I was reminded yesterday, by a group of close, girl, friends, how lucky I/we are to have friends in our lives that care enough about us, to reach out and wish us well in this pandemic. Their simple words to each other, and me, got me thinking about how much I miss the ability to get together with them while we fight this deadly virus.
2020 has been an unbelievably trying year for all of us. Social unrest, political insanity, restrictions on gathering, and of course the worst pandemic in a century, all have profoundly changed our lives. Will we ever get back to normal? Those much smarter than me say it is unlikely.
Because of what we are doing to curb the spread of this virus, staying home, not socializing, avoiding each other, we have slowly slipped into a world where we have lost contact with those around us that made up our daily network.
I know that I've been terrible about staying in touch with those I used to communicate with on a regular basis. You get so wrapped up in your own little cocoon that you forget about others until suddenly you realize it has been eight months since you last spoke with them.
You forget that those you love are going through the same withdrawals that you are, and they need that human contact just as much as you need it. You also forget that they are people too, with feelings, and concerns, although many times different ones then you, but important to them nonetheless.
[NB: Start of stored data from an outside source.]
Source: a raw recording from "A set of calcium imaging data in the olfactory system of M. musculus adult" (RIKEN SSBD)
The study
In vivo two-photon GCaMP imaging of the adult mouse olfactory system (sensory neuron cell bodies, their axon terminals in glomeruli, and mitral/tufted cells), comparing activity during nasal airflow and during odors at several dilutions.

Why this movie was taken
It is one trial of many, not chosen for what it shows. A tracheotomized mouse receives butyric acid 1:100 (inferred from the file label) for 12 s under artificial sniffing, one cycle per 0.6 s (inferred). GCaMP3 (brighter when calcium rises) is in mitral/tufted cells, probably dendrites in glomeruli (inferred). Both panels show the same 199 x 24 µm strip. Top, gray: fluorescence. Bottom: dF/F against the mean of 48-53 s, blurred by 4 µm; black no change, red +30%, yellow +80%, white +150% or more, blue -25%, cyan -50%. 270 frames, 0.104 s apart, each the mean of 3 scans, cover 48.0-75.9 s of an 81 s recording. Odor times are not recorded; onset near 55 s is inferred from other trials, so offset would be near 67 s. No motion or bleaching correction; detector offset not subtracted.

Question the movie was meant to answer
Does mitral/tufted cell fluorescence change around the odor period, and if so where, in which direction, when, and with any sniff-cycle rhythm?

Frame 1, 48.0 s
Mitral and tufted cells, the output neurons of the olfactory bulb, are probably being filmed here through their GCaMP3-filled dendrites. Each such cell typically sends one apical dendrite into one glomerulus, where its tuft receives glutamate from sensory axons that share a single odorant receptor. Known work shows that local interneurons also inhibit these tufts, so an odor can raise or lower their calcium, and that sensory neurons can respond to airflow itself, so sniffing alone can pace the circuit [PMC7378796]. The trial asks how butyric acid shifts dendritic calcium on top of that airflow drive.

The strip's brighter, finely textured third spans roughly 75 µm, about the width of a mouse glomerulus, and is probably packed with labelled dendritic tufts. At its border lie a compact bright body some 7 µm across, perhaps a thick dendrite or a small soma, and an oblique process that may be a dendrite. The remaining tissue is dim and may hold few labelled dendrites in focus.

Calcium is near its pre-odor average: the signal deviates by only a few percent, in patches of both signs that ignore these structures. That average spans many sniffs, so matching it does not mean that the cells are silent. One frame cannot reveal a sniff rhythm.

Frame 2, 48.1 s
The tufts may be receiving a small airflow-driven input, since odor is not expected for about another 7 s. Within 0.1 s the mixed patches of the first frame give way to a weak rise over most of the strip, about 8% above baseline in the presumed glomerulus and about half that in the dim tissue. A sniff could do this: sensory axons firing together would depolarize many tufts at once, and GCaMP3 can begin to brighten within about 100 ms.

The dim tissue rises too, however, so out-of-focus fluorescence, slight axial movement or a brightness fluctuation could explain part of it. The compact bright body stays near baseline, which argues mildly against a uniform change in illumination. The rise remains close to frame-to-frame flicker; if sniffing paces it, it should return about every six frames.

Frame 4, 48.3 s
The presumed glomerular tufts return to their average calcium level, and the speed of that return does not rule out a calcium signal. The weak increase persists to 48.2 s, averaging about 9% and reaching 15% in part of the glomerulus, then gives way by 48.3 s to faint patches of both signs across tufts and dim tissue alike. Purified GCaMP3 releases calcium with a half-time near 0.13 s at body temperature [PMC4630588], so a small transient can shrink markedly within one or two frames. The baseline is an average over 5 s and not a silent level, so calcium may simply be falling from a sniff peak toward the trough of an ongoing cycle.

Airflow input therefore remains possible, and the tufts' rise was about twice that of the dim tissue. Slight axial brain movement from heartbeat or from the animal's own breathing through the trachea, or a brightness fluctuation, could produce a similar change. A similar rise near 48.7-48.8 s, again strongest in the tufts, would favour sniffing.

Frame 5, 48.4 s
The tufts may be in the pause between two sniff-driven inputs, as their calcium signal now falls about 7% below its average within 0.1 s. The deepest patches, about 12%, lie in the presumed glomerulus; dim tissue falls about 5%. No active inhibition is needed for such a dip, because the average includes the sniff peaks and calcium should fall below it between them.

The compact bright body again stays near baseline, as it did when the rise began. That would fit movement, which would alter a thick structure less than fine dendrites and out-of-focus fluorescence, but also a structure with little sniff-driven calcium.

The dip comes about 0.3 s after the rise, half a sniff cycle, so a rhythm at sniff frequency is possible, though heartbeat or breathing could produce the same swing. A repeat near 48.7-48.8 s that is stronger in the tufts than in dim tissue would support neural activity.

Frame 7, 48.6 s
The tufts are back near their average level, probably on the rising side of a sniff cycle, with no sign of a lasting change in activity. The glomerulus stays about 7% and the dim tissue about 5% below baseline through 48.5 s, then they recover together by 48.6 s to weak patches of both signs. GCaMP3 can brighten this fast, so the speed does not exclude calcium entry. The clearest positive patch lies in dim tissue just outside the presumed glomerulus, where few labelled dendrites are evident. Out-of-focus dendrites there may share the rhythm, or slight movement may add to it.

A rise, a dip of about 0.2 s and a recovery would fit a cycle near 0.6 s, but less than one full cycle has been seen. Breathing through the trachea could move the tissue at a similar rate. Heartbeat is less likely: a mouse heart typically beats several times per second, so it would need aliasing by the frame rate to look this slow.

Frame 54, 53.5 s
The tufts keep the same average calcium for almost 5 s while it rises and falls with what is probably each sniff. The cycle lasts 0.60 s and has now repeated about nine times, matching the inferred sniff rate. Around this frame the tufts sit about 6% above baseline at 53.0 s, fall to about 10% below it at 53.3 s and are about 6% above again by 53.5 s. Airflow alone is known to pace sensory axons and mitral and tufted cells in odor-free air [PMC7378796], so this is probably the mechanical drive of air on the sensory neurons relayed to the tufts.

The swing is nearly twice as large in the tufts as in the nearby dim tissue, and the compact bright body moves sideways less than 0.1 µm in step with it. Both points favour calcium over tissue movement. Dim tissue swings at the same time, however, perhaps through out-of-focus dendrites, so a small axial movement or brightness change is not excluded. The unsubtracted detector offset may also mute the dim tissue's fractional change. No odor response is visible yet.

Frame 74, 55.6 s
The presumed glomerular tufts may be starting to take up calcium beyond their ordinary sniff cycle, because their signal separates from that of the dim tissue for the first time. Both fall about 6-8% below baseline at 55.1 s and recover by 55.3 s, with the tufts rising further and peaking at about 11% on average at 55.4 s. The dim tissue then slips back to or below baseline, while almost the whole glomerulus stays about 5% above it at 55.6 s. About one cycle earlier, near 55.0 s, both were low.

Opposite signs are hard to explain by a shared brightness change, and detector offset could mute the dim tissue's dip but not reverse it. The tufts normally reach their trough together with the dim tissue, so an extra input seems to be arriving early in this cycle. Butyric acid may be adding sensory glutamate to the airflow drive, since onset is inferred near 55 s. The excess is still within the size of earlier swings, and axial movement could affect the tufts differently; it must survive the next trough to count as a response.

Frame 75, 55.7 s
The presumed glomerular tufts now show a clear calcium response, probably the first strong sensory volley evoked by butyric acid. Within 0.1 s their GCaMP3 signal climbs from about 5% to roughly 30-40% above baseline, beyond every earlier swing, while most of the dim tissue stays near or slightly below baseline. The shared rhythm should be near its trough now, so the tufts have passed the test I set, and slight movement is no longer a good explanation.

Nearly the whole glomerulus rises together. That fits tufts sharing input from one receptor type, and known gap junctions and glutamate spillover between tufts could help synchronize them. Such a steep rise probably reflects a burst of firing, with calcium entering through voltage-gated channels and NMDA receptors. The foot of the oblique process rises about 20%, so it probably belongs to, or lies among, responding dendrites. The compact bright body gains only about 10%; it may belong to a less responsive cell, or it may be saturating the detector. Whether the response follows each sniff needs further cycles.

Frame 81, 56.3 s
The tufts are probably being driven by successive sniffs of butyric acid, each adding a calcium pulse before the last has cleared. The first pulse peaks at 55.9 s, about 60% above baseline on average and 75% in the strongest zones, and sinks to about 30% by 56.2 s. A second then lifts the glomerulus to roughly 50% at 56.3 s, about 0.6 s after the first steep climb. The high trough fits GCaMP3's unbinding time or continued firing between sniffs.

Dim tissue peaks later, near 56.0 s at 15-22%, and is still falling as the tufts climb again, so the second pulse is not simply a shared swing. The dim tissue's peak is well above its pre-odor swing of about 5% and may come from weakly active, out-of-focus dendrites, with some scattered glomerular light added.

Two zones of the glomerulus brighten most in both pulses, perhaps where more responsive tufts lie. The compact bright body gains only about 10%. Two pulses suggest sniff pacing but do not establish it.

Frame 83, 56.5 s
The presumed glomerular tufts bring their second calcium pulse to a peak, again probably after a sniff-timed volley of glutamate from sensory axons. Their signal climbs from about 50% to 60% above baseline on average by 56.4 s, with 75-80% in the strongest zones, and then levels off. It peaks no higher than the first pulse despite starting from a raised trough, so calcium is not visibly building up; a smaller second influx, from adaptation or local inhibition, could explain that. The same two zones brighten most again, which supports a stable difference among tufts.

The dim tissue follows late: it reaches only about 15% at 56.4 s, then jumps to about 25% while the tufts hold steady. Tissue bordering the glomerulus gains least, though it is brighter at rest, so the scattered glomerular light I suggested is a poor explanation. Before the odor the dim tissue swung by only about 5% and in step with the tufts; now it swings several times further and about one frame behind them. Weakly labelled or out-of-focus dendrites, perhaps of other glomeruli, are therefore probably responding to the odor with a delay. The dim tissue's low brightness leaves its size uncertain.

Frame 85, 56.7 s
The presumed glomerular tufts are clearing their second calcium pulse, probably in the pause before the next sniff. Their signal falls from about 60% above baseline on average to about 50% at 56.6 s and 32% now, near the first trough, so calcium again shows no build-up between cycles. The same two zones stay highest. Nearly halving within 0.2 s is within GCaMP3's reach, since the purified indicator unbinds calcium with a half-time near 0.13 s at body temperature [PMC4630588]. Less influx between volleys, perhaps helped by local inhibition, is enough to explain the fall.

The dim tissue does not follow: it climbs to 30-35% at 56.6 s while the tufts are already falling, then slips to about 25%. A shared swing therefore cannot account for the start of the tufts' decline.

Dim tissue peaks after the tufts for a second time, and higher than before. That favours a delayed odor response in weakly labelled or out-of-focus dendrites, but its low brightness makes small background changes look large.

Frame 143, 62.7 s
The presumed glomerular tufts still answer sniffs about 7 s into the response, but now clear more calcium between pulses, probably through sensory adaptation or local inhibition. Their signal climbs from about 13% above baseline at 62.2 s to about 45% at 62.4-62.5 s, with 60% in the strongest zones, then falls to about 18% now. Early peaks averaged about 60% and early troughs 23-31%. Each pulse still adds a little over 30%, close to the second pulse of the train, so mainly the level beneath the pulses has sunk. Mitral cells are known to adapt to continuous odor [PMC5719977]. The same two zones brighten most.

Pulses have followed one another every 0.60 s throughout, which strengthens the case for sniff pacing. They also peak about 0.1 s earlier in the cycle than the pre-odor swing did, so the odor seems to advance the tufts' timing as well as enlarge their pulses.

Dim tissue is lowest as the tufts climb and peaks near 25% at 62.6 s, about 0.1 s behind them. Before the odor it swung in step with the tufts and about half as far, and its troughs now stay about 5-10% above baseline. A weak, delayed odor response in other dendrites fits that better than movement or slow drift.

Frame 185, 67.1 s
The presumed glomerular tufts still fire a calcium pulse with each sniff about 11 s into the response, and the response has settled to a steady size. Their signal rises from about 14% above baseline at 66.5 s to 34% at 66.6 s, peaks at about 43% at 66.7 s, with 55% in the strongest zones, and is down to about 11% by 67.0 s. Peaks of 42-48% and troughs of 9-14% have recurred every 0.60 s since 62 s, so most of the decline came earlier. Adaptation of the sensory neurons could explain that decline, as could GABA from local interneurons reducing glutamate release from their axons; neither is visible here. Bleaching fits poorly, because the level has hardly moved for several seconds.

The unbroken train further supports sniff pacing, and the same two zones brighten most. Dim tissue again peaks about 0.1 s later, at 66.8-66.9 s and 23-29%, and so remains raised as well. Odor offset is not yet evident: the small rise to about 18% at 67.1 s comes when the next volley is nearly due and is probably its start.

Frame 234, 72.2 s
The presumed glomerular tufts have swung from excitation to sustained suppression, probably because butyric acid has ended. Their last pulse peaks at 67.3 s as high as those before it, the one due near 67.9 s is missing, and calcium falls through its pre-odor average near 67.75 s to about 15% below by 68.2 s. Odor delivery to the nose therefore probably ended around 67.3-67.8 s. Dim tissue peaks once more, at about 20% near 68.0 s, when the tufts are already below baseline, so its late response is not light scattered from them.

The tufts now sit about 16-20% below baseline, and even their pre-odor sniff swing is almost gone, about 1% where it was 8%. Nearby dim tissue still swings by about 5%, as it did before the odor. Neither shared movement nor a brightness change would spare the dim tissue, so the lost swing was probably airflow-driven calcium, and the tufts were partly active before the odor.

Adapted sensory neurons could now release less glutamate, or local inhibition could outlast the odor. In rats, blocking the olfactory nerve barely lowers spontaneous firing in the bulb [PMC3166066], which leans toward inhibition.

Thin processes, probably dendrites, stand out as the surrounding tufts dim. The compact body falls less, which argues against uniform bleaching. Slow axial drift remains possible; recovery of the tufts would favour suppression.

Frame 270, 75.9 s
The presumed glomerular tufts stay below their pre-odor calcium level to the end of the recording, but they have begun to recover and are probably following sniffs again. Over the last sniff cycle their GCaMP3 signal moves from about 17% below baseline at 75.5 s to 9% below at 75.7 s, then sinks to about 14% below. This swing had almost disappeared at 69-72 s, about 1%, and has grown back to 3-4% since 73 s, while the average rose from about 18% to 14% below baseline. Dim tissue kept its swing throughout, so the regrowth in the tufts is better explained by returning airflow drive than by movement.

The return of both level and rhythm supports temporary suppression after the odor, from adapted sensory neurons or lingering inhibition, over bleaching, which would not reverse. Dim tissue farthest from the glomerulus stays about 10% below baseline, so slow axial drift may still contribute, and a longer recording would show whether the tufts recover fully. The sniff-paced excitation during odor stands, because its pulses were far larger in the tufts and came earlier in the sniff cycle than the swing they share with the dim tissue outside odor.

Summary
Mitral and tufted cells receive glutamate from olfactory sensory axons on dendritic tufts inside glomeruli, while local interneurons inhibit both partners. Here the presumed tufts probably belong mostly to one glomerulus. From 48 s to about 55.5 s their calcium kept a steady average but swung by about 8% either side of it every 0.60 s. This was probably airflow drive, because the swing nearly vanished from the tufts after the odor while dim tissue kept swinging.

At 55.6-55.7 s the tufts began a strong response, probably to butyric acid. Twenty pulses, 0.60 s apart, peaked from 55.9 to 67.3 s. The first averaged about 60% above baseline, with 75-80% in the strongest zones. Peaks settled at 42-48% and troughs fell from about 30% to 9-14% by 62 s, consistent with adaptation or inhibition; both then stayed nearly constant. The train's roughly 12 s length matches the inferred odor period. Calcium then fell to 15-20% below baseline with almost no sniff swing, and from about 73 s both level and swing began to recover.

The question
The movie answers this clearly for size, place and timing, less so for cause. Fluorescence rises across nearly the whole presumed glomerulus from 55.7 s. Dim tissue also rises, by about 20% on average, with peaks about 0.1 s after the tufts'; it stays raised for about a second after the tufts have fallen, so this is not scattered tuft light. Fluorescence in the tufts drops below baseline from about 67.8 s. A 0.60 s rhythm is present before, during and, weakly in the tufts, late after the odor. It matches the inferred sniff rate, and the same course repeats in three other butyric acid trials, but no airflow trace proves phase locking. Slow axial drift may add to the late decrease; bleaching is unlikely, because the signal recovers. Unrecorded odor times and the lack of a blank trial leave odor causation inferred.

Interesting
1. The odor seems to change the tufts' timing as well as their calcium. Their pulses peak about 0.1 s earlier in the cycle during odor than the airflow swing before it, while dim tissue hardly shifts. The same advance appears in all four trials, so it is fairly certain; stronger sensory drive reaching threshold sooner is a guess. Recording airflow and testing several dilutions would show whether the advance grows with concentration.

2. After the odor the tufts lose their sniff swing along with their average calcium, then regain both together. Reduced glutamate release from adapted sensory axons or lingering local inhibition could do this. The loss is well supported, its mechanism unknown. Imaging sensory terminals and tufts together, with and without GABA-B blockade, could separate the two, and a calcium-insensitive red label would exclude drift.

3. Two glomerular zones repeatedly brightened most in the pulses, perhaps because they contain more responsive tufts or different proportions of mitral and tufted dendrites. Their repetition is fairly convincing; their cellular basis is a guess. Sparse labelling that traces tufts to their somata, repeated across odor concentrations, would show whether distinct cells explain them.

I was reminded of this by someone that I love and respect, in my extended family, earlier this fall, during one of my stretches of writing against the current president. She correctly pointed out, that while she understands that my views are different than hers, it doesn't give me the right to denigrate her, or her views. It was especially disturbing that I was doing it while calling for all of us to come together and stop the nastiness towards each other.
She, of course, was right, and, shame on me.
Our friends and family are the escape hatch to life we use when things get overwhelming. Grabbing lunch with an old friend, having a few couples over for drinks, joining them as they take a grandchild to the zoo, or just picking up the phone and talking about nothing for twenty minutes, are ways we lighten the load of daily life.
Not being able to do that this year has made it even harder for us to get through this awful mess. When I received the note from Homma Nancy yesterday, and the other Homma's replied in kind, it warmed my heart and made me think about how important to my world they were and are.
It also made me think about the other friends that have slipped away from my regular rotation of touching base this year. Friends from work, friends from college, friends from grade school, and friends from many other parts of my life, all have been pushed down on my list of things to do because of other priorities right now. And that is wrong of me to have done that.
These important people have been with me every step of the way in life, and me with them, helping each other, consoling each other, and cheering each other up when life gets in the way. I know we can't get together just yet like we would like to do, but I can certainly do a better job of staying in touch with them than I have been doing.
I promise to reach out to each of you in the next few weeks, if only to say hi, and let you know I still care, and still love you. Once this virus is defeated, and it is safe for us to see each other, I am making the offer for everyone to come out here, and let's have ourselves one giant welcome back party.
Happy Thanksgiving to each of you, and I hope that you and your families stay safe.